His feet took him to London in the late 1880s; his timing allowed him to adapt when the clog-dancing craze evaporated. In the 1890s, he ruled Drury Lane as pantomine dame of the decade. His limbs were a whirligig of perpetual motion. At the start of his act, he would run to the front of the stage, drum his feet fast, throw up one leg for a long moment, and then crack it down on the boards. He created a host of chattering characters, and developed a hugely popular double act with nineteen-stone Herbert Campbell, who towered over him.

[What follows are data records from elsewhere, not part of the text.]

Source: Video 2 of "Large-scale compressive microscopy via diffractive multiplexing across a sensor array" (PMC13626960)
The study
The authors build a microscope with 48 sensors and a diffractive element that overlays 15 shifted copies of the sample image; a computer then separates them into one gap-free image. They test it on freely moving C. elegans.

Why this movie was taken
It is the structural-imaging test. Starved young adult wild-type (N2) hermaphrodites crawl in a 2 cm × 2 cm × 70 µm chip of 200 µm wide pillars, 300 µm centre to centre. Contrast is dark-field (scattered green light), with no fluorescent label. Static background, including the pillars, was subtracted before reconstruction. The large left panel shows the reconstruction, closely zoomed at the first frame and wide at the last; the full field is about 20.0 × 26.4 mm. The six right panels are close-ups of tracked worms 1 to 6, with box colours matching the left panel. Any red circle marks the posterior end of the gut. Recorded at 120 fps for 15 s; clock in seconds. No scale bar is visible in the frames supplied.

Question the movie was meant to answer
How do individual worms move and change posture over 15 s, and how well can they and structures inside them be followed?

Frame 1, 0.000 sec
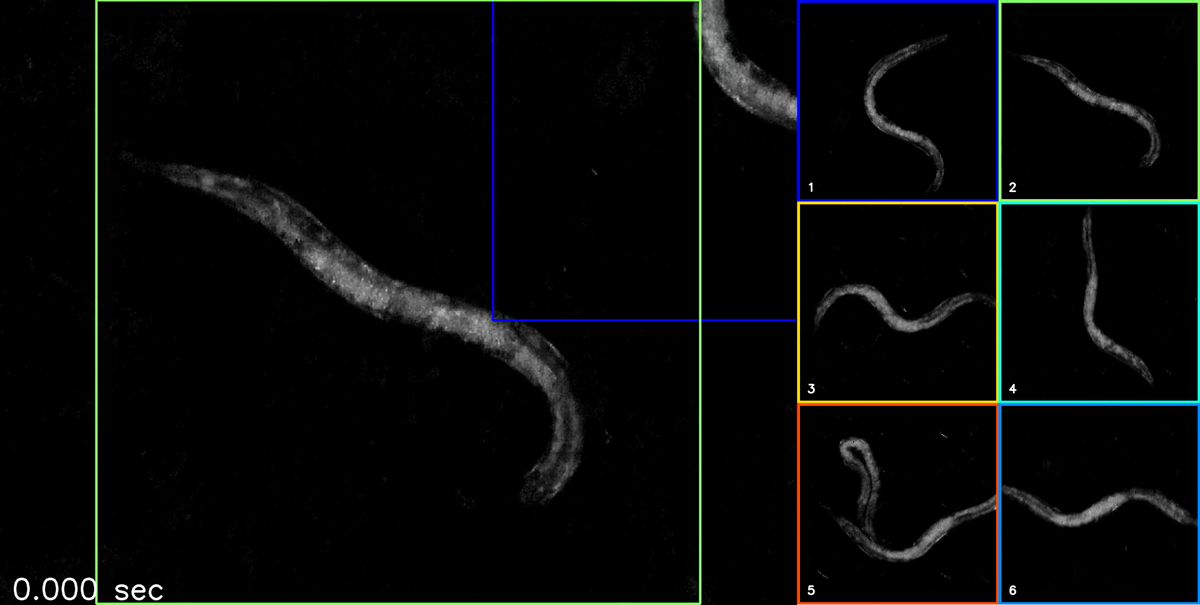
Each animal is a young adult hermaphrodite of *C. elegans*: a muscular tube under a flexible cuticle, kept stiff by internal pressure and enclosing the pharynx, gut and gonad. Work elsewhere shows that motor neurons contract body-wall muscle on one side while relaxing the other, and that stretch feedback helps pass each bend along the body. Pushing these bends against a surface, or here the pillars (removed by background subtraction), turns undulation into crawling. Food deprivation generally promotes searching, so these starved worms should explore. The movie tests whether each worm's posture, and landmarks such as the posterior gut, can be followed for 15 s.

Worm 2 holds a shallow S through its trunk and a deeper bend near its blunter end, probably the head; the finely tapered opposite end is probably the tail. Its mid-body scatters most, with bright specks that fit lipid droplets and lysosome-related granules in intestinal cells, so starvation has not emptied the gut of scattering material. Dimmer areas beside this core may be gonad. Worms 3 and 6 show alternating bends typical of crawling, worm 1 curves more deeply, and worm 4 is straighter. Panel 5 holds two touching or overlapping bodies, one sharply hooked at its end. One frame cannot yet show direction or speed.

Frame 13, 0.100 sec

Leno's tragedy may have been contracting syphilis in his teens, which killed him when he was just 43 - or so his doctors alleged. If right, it lay latent throughout his happy marriage (which produced six children, one of whom became the third Dan Leno). It is very possible that it was a brain tumour which was responsible, and not syphilis at all. At the turn of the century, its tertiary stage set in. He began to have fantasies of becoming a Shakespearean actor, turning up with 'eyes like a wounded animal' at the home of Constance Collier, a young leading lady in Sir Herbert Tree's company. But even in dementia's grip, in a nursing-home, he managed a startling gag. He indicated a clock, and asked a nurse "Is that clock quite right?" "Yes," she said. His answer was instant: "Then what's it doing here?"